Читать «Польское Наследство» онлайн - страница 382
Владимир Дмитриевич Романовский
– Нет.
Анхвиса подперла подбородок кулаком и мрачно поглядела на дочь.
– От кого ж ты это прижила? – спросила она.
– Не твое дело. Я у тебя поживу какое-то время.
– Пока не родишь. А чадо мне отдашь.
– Нет, чадо я тебе не отдам. Сама буду растить.
– Чадо – не укроп. Впрочем, ты и укроп-то растить не умеешь.
– Пожрать не найдется ли, мать? Ужасно жрать хочу.
Мать и дочь, поругиваясь, переместили от печи на стол закуски и стали насыщаться, делая похожие движения. Обе заметно добрели по мере поглощения пищи.
– Ну так все-таки, скажи мне, кто он, как зовут? Бросил он тебя?
– Я сама ушла. Старый он и вредный.
– Старый?
– Твоего возраста примерно.
– А какой у меня возраст?
– Не помню. Лет пятьдесят-шестьдесят.
– Сволочь ты, змея подколодная. Мне сорок четыре года.
– А, да? Я думала, что больше. Выглядишь старо.
– Кто он?
– Да так … Болярин один…
– Болярин? Ну, тогда дело пропащее. Болярина ты жениться на себе не заставишь.
– Он предлагал.
– Не ври.
– Не хочешь – не верь. Мне-то что.
– Он тебя любит? Эка дура…
– Не знаю.
– Что-то ты врешь, по-моему. С чего это болярин захотел бы на тебе жениться?
– На тебе ведь тоже чуть не женился один. Правда, было это давно, да и врешь ты, наверное.
– Не груби матери!
– Не ори. Он меня слезно умолял выйти за него замуж. На коленях стоял один раз. Дорогие подарки все время делал.
– И жену свою, наверное, зарезал, ради тебя.
– Может быть. Не знаю.
– Зачем же ты ему отказала?
– А я сама себе хозяйка потому что. Что хочу, то и делаю. И дочка у него есть, сука страшнейшая, гадина, глаза б мои не глядели. Из-за дочки все и расстроилось.
– Не думаю. Как зовут болярина-то? Киевский болярин?

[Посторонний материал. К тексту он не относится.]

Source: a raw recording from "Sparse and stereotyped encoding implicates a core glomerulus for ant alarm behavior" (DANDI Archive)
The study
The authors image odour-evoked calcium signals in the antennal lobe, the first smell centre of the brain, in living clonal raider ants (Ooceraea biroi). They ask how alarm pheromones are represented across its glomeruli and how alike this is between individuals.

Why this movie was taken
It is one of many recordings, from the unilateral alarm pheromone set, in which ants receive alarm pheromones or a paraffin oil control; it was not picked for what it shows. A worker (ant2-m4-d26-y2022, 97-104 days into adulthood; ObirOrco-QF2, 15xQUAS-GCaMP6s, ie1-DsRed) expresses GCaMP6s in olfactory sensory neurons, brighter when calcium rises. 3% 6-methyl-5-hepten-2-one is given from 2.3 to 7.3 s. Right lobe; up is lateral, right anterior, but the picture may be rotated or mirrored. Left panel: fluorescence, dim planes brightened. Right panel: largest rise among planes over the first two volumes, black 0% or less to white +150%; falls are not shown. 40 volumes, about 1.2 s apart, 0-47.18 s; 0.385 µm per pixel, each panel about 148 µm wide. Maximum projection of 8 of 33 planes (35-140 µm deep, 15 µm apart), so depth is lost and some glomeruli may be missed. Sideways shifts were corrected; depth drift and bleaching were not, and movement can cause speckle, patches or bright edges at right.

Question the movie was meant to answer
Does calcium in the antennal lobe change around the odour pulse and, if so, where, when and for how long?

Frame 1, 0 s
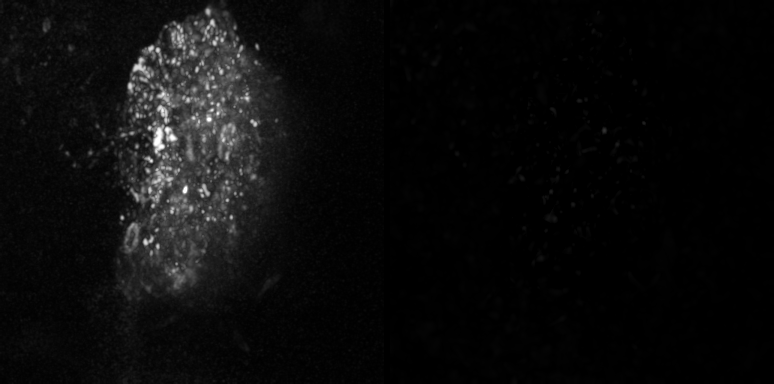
The olfactory sensory neurons of this worker carry odour information from the antenna into the antennal lobe, where their axons end in compact synaptic balls, the glomeruli. In insects generally, neurons expressing the same receptor converge on the same glomerulus, so an odour's identity is largely encoded by which glomeruli become active. Odorant binding opens receptor-Orco channels, the neurons fire, and calcium enters their terminals through voltage-gated channels; GCaMP6s reports that rise. Because the driver targets Orco neurons, the signal should reflect sensory input rather than local interneurons or projection neurons. The clonal raider ant has about 500 glomeruli, and in other work only a handful responded to its own alarm pheromones [PMC11265976], so a response here may be confined to one or a few small patches.

The lobe is now at rest, more than two seconds before the odour. Resting GCaMP6s outlines a dense, elongated neuropil, with bright granules crowded toward one side and a few small rings that are probably glomeruli with labelled terminals around their rims. This uneven brightness probably mixes indicator level, axon density and resting calcium, possibly with autofluorescent granules, so it does not show which glomeruli are active. The rise map holds only faint, scattered specks, none filling a glomerulus-sized patch. That is expected, since this volume is half of its own baseline, so these specks understate how much movement alone can produce.

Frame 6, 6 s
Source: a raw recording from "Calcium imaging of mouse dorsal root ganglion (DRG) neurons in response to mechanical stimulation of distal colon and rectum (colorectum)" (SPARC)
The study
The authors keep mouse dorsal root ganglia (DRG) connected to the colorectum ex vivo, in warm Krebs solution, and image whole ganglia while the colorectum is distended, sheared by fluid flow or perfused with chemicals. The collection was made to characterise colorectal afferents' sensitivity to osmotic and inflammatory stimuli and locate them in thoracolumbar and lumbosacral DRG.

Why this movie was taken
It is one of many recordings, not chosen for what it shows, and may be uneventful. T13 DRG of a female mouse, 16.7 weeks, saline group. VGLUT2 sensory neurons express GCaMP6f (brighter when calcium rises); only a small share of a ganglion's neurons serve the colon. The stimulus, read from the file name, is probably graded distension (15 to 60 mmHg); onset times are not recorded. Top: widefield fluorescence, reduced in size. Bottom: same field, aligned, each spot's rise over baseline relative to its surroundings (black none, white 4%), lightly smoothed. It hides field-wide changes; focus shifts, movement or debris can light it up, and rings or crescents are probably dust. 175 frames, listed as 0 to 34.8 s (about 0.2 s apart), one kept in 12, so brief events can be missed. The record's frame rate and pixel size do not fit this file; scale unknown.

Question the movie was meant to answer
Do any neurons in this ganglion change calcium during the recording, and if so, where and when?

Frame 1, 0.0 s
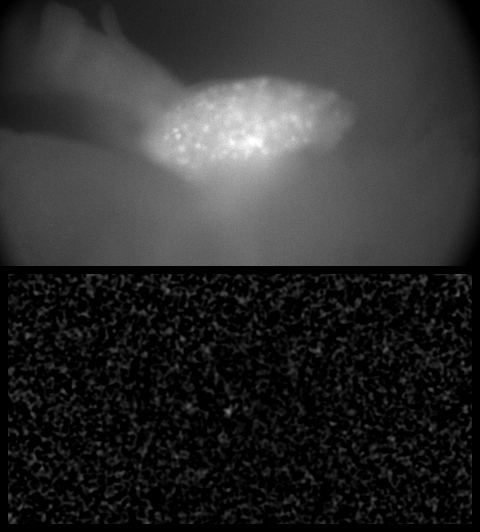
The T13 dorsal root ganglion houses the cell bodies of sensory neurons whose axons run out to peripheral tissue, a small share of them to the colorectum, and centrally toward the spinal cord. It appears as a spindle packed with rounded somata, continuous at one end with a paler trunk that is probably nerve or root. When the gut wall stretches, mechanically gated channels in colorectal endings can depolarise them and trigger spikes. Spikes that invade the soma open voltage-gated calcium channels, and GCaMP6f in these VGLUT2 neurons brightens. The probable stimulus, distension from 15 to 60 mmHg, would test which neurons respond and at what pressure, since thresholds differ among afferents.

At this moment the ganglion looks mostly quiet. The somata differ in steady brightness, with a few vivid cells near the trunk end and a bright cluster along the mid-lower margin, but this may reflect GCaMP expression, resting calcium or depth, so it does not mark firing. The rise-over-baseline map is nearly all noise, equally grainy outside the ganglion. One faint spot beside the bright cluster, and a weaker one toward the trunk end, fall within the ganglion; they could be small calcium elevations, but one frame cannot separate them from noise or slight movement.

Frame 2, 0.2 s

– С киевским я бы осталась. Нет, не киевский. С севера он. Не помню – из Мурома вроде.
– Ага. А живет в Киеве?
– Пока в Киеве.
– Вдовец?
– Не знаю.
– Как все-таки звать-то его?
– Гостемил.
У Анхвисы округлились глаза.
– Гостемил?
– Да.
– Из рода Моровичей?
– Э … Может и из них. Не знаю. А что?
– Дура ты, Астрар. Неимоверная дура. Непроходимая.
– Ну и подумаешь. Пусть я буду дура. Соленого ничего нет? Ужасно хочется.
***
Никто не знал на самом деле, чего стоило Казимиру превращение из бесшабашного юноши в польского правителя – кроме его жены. Мария, увидев, в каком состоянии вернулся Казимир от матери, рыдающей над трупом Бьярке, уложила его в постель, отдала несколько приказаний слугам, и заперла дверь спальни на все засовы. Казимира рвало, обдавало жаром, било ознобом, он с трудом дышал, из горла вылетали страшные булькающие звуки, шла носом кровь. Мария отпаивала его куриным отваром, помогала ему ходить в умывальную и в нужник, сама, ночью, выносила отхожие лохани и чаны, сама меняла ему рубахи и белье, говорила с ним ласково, как с ребенком – в общем, была и матерью, и нянькой, и сиделкой, и любовницей одновременно. Через четыре дня Казимиру стало лучше. На пятый день он снова мог появляться на публике. И вскоре выступил в поход.
Войско его, непрерывно растущее за счет пополнений из тех местностей, где оно проходило, не встретило на подходе к Кракову сопротивления. Казимир триумфально вошел в город и на следующий же день объявил его новой столицей Полонии – вместо сожженного Гнезно. Прибывшие по этому случаю зодчие тут же приступили к постройке нового замека, нескольких церквей, и новых, добротных кирпичных домов для состоятельных поселян. Старые семьи в других регионах не желали сдавать позиции, но со стороны их больше никто не поддерживал. Более того – представители Неустрашимых нанесли визит Казимиру в старом замеке, и целью визита были не угрозы, но поздравления и добрые пожелания.